Babies, Bigotry and 9/11



By Richard Morin
Thursday, March 23, 2006; Page A02

http://www.washingtonpost.com/wp-dyn/content/article/2006/03/22/AR2006032202205.html

The ugly wave of anti-Arab feelings immediately after
Sept. 11, 2001, may have been responsible for a sharp
increase in the incidence of premature and
low-birth-weight babies born to women of Arab descent
in the United States in the months that followed the
terrorist attacks.

The evidence is circumstantial but compelling,
epidemiologist Diane S. Lauderdale of the University
of Chicago says in the latest issue of Demography.
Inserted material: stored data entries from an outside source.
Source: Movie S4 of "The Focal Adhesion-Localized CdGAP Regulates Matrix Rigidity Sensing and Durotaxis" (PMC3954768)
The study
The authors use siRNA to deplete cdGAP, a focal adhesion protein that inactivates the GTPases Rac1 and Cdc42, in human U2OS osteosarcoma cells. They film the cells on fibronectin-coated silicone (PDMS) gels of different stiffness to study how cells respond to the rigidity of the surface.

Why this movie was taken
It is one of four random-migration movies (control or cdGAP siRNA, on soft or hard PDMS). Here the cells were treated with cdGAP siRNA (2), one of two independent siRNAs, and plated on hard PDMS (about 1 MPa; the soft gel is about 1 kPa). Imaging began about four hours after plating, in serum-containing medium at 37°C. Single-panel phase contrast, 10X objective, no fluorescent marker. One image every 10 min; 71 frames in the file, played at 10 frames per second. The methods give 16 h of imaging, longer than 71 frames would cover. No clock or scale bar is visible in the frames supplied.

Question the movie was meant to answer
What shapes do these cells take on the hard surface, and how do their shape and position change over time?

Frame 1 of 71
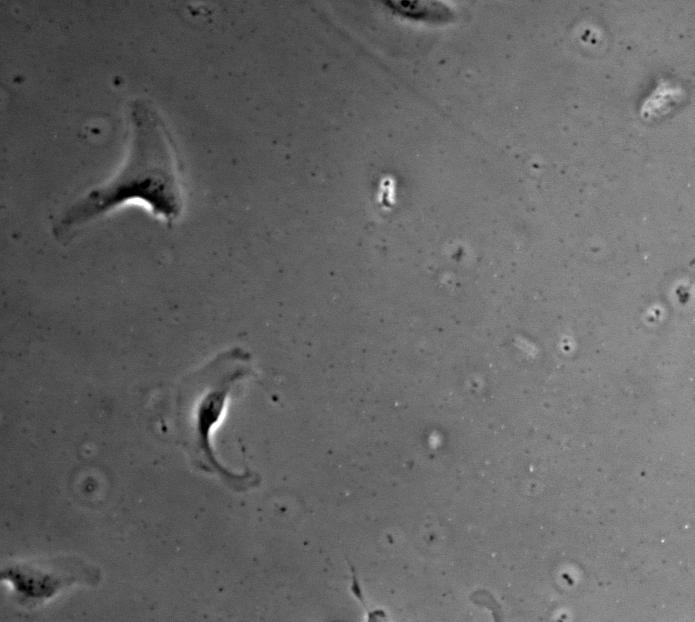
These are human osteosarcoma cells crawling singly on stiff, fibronectin-coated silicone. Integrins grip the fibronectin and gather into focal adhesions, which connect to contractile actomyosin bundles. Rac1 drives branched actin that pushes out broad lamellipodia, Cdc42 helps set where the front forms, and myosin pulls the rear in. cdGAP normally sits at adhesions and switches off both GTPases, so its depletion should leave them active longer or over more of the edge, though this movie has no readout of their activity. The test is how such cells shape themselves and move when the surface resists their pull.

About four hours after plating, the cells have already attached, spread and become asymmetric. One cell is a crescent, with a thin lamella fanned along its convex side and its thick body, probably holding the nucleus, against a smooth concave edge. That suggests a front and a rear, with the inward-curved edge probably under tension between anchored tips. A larger cell is three-cornered, its thick body beside another concave edge and two long arms reaching away, so it may be pulling in competing directions. Cells are sparse and much of the gel is free of them, so contacts should constrain these two little. Direction of travel can't be read from one frame, and without the control movie neither shape can be credited to cdGAP loss.

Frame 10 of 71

Other researchers studying black women previously have
found that stress caused by discrimination boosted
production of certain hormones to levels harmful to a
developing fetus. To find out whether anti-Arab
feelings after 9/11 produced a similar effect in
expectant Arab or Arab American mothers, Lauderdale
turned to birth records collected from 2000 to 2002 in
California, where reported hate crimes tripled after
the terrorist strikes, mostly because of anti-Arab and
anti-Muslim incidents.

Lauderdale identified more than 15,000 mothers with
distinctive Arab last names. She found that those
women who gave birth six months after 9/11 were 34
percent more likely have a low-birth-weight baby than
those who gave birth in the same six-month period a
year earlier. Post-9/11 babies also were 50 percent
more likely to be born prematurely.

She also found that babies with distinctively Arab
first names as well as last names -- suggesting that
their parents were either more recent arrivals or less
assimilated -- were twice as likely to be underweight
after 9/11.

Significantly, there was no change in the rate of
either premature births or low-birth-weight babies
among other women during the same time periods.